１０１〜１０Ｎプロセッサ要素１１１〜１１Ｎ入力データレジスタ１２１〜１２ＮＡＬＵ１３１〜１３Ｎ桁上げ保持レジスタ１４１〜１４Ｎ桁上げ出力端子１５１〜１５Ｎ桁上げ入力端子１６出力データレジスタ１７１〜１７（Ｎ−１）加算出力保持レジスタ２０データ入力端子２１入力インタフェース２２プロセッサアレイ２３出力インタフェース２４データ出力端子３１〜３Ｎ第２の入力データレジスタ 101 to 10N Processor element 111 to 11N Input data register 121 to 12N ALU 131 to 13N Carry hold register 141 to 14N Carry output terminal 151 to 15N Carry input terminal 16 Output data register 171 to 17 (N-1) Addition output Holding register 20 Data input terminal 21 Input interface 22 Processor array 23 Output interface 24 Data output terminal 31 to 3N Second input data register

Claims

【特許請求の範囲】[Claims]

【請求項１】一方の入力を入力データレジスタに接続
し、もう一方の入力を入力端子に接続し、桁上げ出力を
１ビットのレジスタを介して桁上げ入力に接続した全加
算器から成るプロセッサ要素を複数個配設し、これらプ
ロセッサ要素のうち隣接するプロセッサ要素の間は、一
方のプロセッサ要素の前記全加算器の加算出力端子と、
他方のプロセッサ要素の入力端子とを１ビットレジスタ
を介して接続する構成により、入力データを各タイムス
ロットで隣接するプロセッサ要素に順次に入力するよう
にしたことを特徴とするビットシリアル型並列データ処
理装置。

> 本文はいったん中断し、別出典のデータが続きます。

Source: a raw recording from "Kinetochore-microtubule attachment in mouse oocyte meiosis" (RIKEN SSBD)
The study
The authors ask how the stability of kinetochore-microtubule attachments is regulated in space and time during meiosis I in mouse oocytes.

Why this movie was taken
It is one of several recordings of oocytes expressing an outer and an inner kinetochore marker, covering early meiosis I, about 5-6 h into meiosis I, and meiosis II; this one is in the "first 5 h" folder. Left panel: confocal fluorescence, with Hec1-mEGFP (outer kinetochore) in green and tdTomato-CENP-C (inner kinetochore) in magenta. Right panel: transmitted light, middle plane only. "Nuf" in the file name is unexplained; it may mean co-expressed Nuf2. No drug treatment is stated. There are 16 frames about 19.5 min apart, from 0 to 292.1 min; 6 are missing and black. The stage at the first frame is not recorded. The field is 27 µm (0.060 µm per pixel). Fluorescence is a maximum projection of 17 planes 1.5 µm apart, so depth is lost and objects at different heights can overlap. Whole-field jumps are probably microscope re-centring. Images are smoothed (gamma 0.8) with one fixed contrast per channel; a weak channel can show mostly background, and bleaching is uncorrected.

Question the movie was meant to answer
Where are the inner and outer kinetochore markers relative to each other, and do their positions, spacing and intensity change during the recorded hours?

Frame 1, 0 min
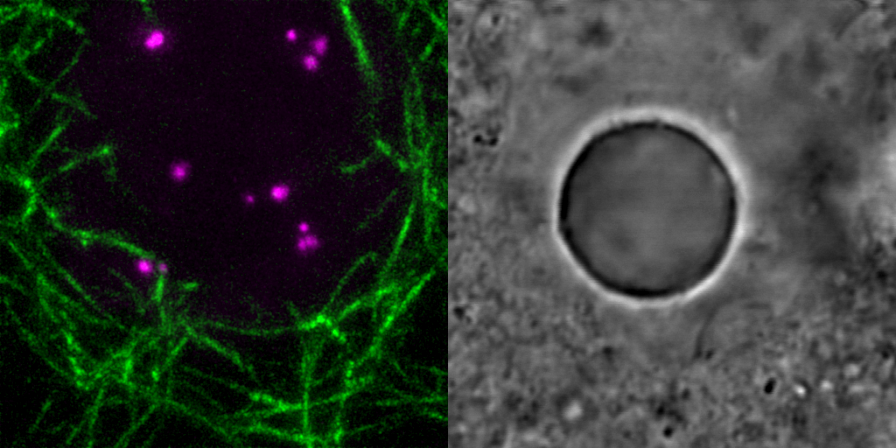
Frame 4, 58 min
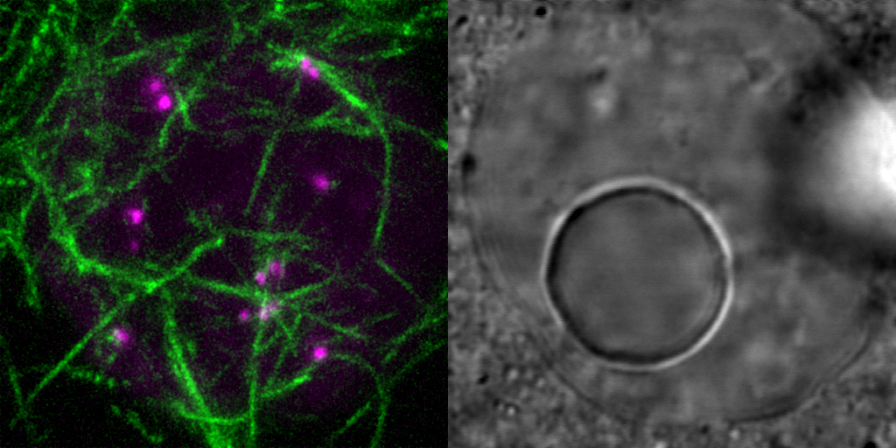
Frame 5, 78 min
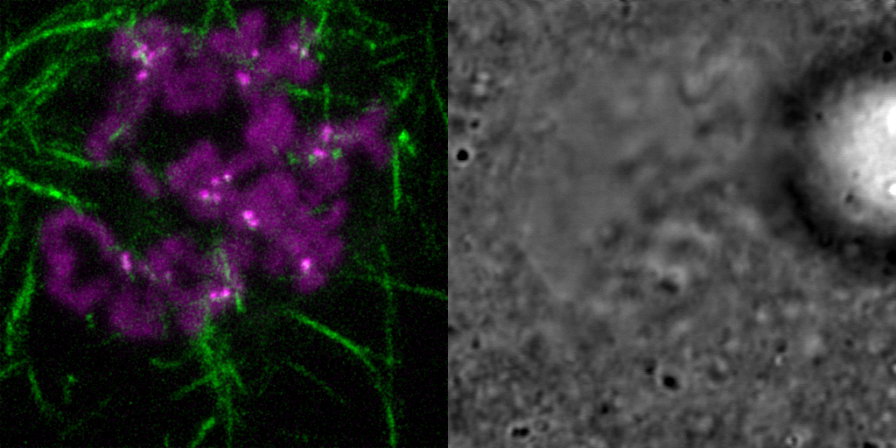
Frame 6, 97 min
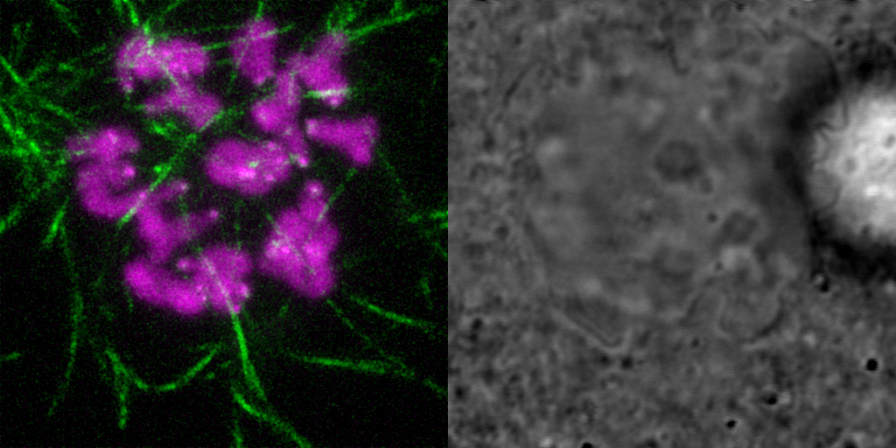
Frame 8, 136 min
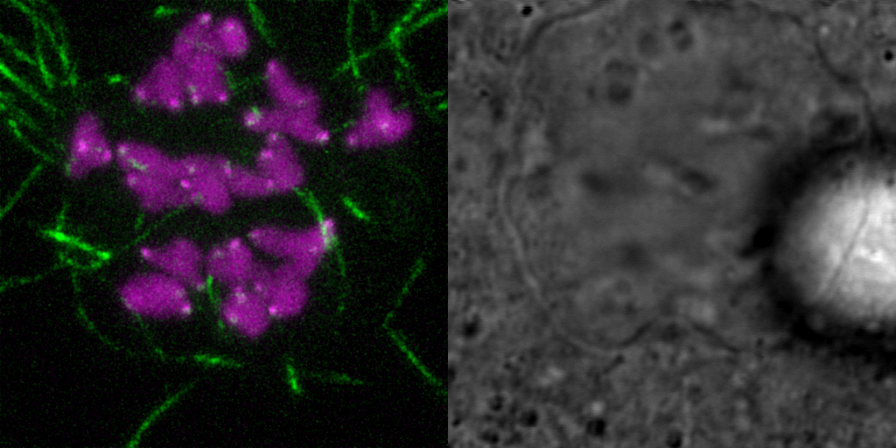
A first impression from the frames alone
Hec1 coats cytoplasmic filaments brightly but barely marks the region where the spindle forms. Seen: long bright Hec1 filaments at 0-175 min, few at 253, several at 273 and none obvious at 292 min, while the presumed spindle region carries only a faint haze. A general microtubule-lattice binder should mark a dense spindle most strongly, so the contrast is paradoxical. Inference: Hec1 may be kept off the lattice near chromosomes by kinase activity, cytoplasmic microtubules may lose tubulin to the spindle, or the filaments may be a special microtubule subset or even Hec1-rich polymers. Focus shift could explain some losses of filaments but not the weak spindle signal.

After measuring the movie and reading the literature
Tagged Hec1 brightly marks cytoplasmic fibres, faintly the spindle
In four of four mouse egg cells made to carry fluorescent Hec1, the protein coats long fibres in the cytoplasm that almost all disappear over about four to five hours, while the area where the spindle forms shows only an even glow several times dimmer; what the fibres are and why they vanish was not tested.

No tubulin label, drug, dose series, phospho-mutant or raw stack exists here. Cause, fibre identity and spindle microtubule density are therefore untested.

What is seen. Before the nuclear envelope breaks down, the main oocyte holds a dense basket of fibres carrying Hec1-mEGFP around a nucleus that excludes it. Traced length falls from 502 µm at 58 min to 241 at 78 min, as the nucleus disappears, and to 7 at 292 min. Four of four oocytes end near zero, though L18 first climbs from 51 to 119 µm. Kinetochore Hec1 fades in none of the four, so bleaching or focus does not explain it. Synthetic fibres added to late spindle haze were recovered 93-98% at brightness 0.12 but at most 5% at 0.05: bright fibres are absent from the late spindle, while faint ones would be missed.

The spindle region is not blank. An even haze spreads beyond the chromosomes at about 0.04, against about 0.2 for fibres and 0.14 for isolated ones. At 5-6 h and in meiosis II it is spindle-shaped. Maximum projection favours thin bright objects and probably exaggerates the contrast. Some haze may be soluble protein, since magenta shows a weak excess in most late frames.

Does Hec1 avoid chromosomes? Partly, and more than I first judged. With kinetochores masked, fibres are sparser inside the chromosome hull in 28 of 31 frames. But they are dimmer inside in only 13 of 25, distant fibres vanish too, and the 5-6 h spindle has bright streaks. Sparse coverage may mean displaced fibres rather than a kinase effect; that was not tested.

Does Hec1 or tubulin move to the spindle? Haze changes little net in main and L18, rises slightly in L25 and about 55% in L19. That is no consistent transfer, but L19 speaks for it. Brightening of the remaining fibres, as bundling would give, appears in L18 and, by one of two measures, in L25 and L19; main does not show it.

Best account (about 60%): excess Hec1 decorates cytoplasmic microtubules, and these decorated fibres are lost through the field during M phase, by microtubule loss, weaker binding or both.

Known background. Ndc80 lattice binding weakened by tail phosphorylation is established (PMC7054225). The nearest opened paper, PMC7253481, uses similar reporters, with Nuf2 in one case, and the passages read do not mention fibres. The source paper could not be opened. What remains is a repeatable, probably ordinary reporter pattern: early cytoplasmic signal with this marker should not be read as kinetochore signal.

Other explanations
1. Hec1 kept off the lattice near chromosomes by kinases (about 20% as main cause; raised after). For: fibres sparser inside the chromosome hull in 28/31 frames, and tail phosphorylation lowers affinity (PMC7054225). Against: the fibres that are inside are not consistently dimmer (13/25), fibres over 3 µm away vanish too, in 4/4; L13 has bright streaks in the spindle. Sparse fibres could equally be pushed aside by the spindle. Needed test (Aurora inhibition or phospho-mutant): cannot be run.
2. Cytoplasmic microtubules lost, tubulin going to the spindle (30-40%, part of main account). For: length falls far more than fibre brightness; L19 haze rises about 55%, L25 slightly. Against: little net haze change in main and L18. Needs tubulin label.
3. Haze partly soluble Hec1 in an organelle-poor zone (30-40% as contributor). For: even texture; magenta also about 1.6-2.5 times higher in chromosome-free spindle in most late frames (0.006-0.013 vs 0.003-0.007), though not at main 175 min (0.0075 vs 0.0113) and only 1.2 times at main 273 min. Against: faint streaks in L13.
4. Stable bundles or a special microtubule subset (25%, compatible). For: curved, hooked, thick fibres. Against: brightening is absent in main.
5. Hec1-rich polymer without tubulin (5%): untested.
6. Focus, bleaching, display (under 5% for fibre loss): kinetochores do not fade in 4/4.
7. Projection: a single brightest plane favours thin bright fibres over a thick diffuse spindle, so it probably exaggerates the contrast (likely contributor; size unknown).

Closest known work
Nearest: PMC7253481 (opened). Same laboratory; mouse oocytes with Ndc80-mEGFP, or Ndc80-sfGFP with Nuf2, and tdTomato-CENP-C. The passages read concern kinetochores and Prc1 and do not mention cytoplasmic fibres. Left as new: the measured time course of fibre loss against a dim spindle haze, in 4 oocytes.
PMC7054225 (opened): review; Ndc80 complexes bind the microtubule lattice cooperatively, and tail phosphorylation lowers affinity and clustering. Gives the ordinary mechanism; not this oocyte pattern.
PMC12056248 (opened): HEC1-GFP in mouse oocytes with Ser69 mutants; no fibre pattern in passages read.
PMC3659288 (opened): Hec1 at M-phase entry in mouse oocytes; none in passages read.
PMC3030568 (opened): EGFP-Hec1 in human cells, faulty attachments; none in passages read.
PMC10041653 (opened): Aurora A-TPX2 phosphorylates NDC80 at attached kinetochores; different system.
PMC5770598 (opened): compound stabilising mitotic and interphase microtubules; not Hec1 coating.
All were read in passages, not in full.

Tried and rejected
Inside/outside by haze contour: discarded, the contour wraps bright fibres. First kinetochore-hull comparison: superseded by a check, because kinetochores counted as fibre inflated the inside density; it had led me to underrate the exclusion near chromosomes. A check limits: masking kinetochores removes some inside area, chromatin peaks contaminate the earliest hulls, fibres above or below chromosomes count as inside, and the frames of one oocyte are not independent. The ridge threshold sets a floor under fibre brightness, so constancy of the median is weak evidence.
Spindle-to-cytoplasm ratio: abandoned, outside pixels are clipped to zero (28-45% in the late frames of the 0-5 h movies). Integrated Hec1 on fibres versus spindle: not computable from maximum projections.
Searches 15, 18, 28, 29 gave no direct match; a last one was refused, so the literature check is incomplete.

1. A processor comprising a full adder having one input connected to an input data register, the other input connected to an input terminal, and a carry output connected to a carry input through a 1-bit register. A plurality of elements are provided, and between the adjacent processor elements among these processor elements, an addition output terminal of the full adder of one processor element,
Bit serial parallel data processing characterized in that input data is sequentially input to adjacent processor elements in each time slot by a configuration in which the input terminal of the other processor element is connected via a 1-bit register. apparatus.